Session1 – a teradata company
Quick straw poll of the audience – more engineers than data scientists
Mentioned data lakes, and swamps – always amusing to hear that term used 🙂
Worked in 3 main areas – Devices, risk and customer analytics
People model too quick. Don’t involve business Very keen on involving the business more rught from the start.
When to consider BigData. Until recent most data scientists are on a workstation
In their experience Full cluster data science is rare.
Being data scientists they tried to make the argument for sampling – but thats always hard to a room of engineers.
Many algos don’t parallelise
Mahout seems dead
Sometimes easier to use r – requiring to reduce the dataset.
We’re no longer ok with slow models. Instant response required!

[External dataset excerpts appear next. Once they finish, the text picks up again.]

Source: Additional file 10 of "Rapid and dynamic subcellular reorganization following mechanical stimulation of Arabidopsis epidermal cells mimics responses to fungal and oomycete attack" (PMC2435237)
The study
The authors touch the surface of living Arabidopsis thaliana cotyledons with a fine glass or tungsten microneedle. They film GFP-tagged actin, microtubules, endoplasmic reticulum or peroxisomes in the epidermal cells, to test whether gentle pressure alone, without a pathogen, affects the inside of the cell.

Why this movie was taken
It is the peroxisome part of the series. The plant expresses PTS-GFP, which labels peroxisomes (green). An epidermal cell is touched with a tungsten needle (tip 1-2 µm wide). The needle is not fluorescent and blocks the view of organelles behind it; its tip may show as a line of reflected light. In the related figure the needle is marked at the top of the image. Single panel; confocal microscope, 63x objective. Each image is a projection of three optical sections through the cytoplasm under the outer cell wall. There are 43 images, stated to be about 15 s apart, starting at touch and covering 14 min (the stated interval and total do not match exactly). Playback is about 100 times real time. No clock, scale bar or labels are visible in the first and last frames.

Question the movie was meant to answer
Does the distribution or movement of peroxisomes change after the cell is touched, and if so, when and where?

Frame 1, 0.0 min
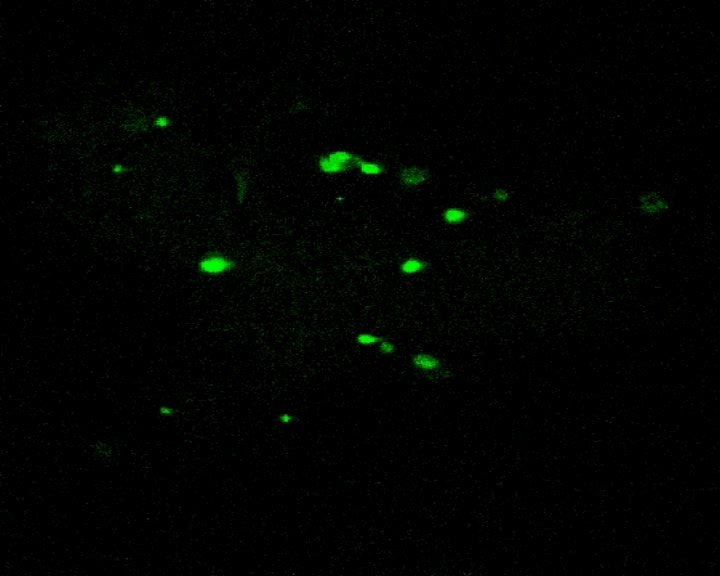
A cotyledon epidermal cell keeps most of its volume in a central vacuole, so its cytoplasm is a thin layer pressed against the wall, crossed by strands. Peroxisomes ride in that layer. PTS-GFP carries a targeting signal that gets it imported into their matrix, so each spot reports an organelle rather than the cytoplasm around it. In other work, plant peroxisomes travel mainly along actin filaments, driven by myosin, alternating fast runs with pauses. They house fatty-acid β-oxidation, which feeds a young cotyledon, and hydrogen peroxide-handling enzymes such as catalase, and they gather at sites of fungal attack. The needle asks whether pressure alone is enough to redirect this traffic.

At the moment of touch, the peroxisomes are scattered through the outer cytoplasm with no single focus. Roughly a dozen are distinct; a few lie close together, including a tight group in the upper middle, and the dimmer, diffuse ones probably sit at the edge of the imaged depth. The elongated spots may be organelles moving during the scan, but one frame cannot show that. The faint tapered streak may be light reflected from the needle tip, though a blurred organelle is possible. Cell borders are unlabelled, so some peroxisomes may belong to neighbouring cells. This is the baseline for any later accumulation.

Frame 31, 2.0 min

Scala performs much better than python
Gave an IOT example where a factory may have 200 failures a year. So from that perspective it’s small data. Sure.. The raw sensor data may be enormous, but it’s the failures that count. Interesting point, well made, worth more thought.
Multi armed bandit. Like AB testing on steroids!
Surprisingly good point about governance and metadata
Session 2 sean r owen cloudera
Presented Oryx. A lamda architecture in a box.
Sean is Jvm centric
A full end to end production solution is usually way more engineering than data science. Only a small part is data science.
Exploratory to operational
Seldon in London – Look these up!
Prediction io – Also look this up!
Seans 5th attempt at this framework.. !!!
OK performance. . 100 q/s on a 16 core machine.
Production but not supported
Real time anomaly detection
Quesion about why tomcat – well explained – it is pretty standard after all.
Geared towards known/fixed features
Mired in questions from hell at the end!
Session 3 flink
Kafka of course!
Time windowing or event window. This is nice.
In memory or off heap
Sql – unclear. Briefly mentioned, but not sure what exists.
Chains tasks like spark, but can chain from the mapper to the reducer too.
Exactly once. Yeah yeah..
Distributed snapshots are complicated – but this is how it does disater recover. Ties in with Kafka which can replay from an offset.
Framework handles differing speeds of operators
Configurable snapshot survival time, depends on your latency.
On and off heap with batch processing Pipelines
And finally, right at the end I met a channel 4 chap with a “legacy” batch SPARK architecture – and he’s looking to move real time, and seeing where Pentaho can help. Great!
Apologies for the brain dump – i’m out of time. Better than nothing!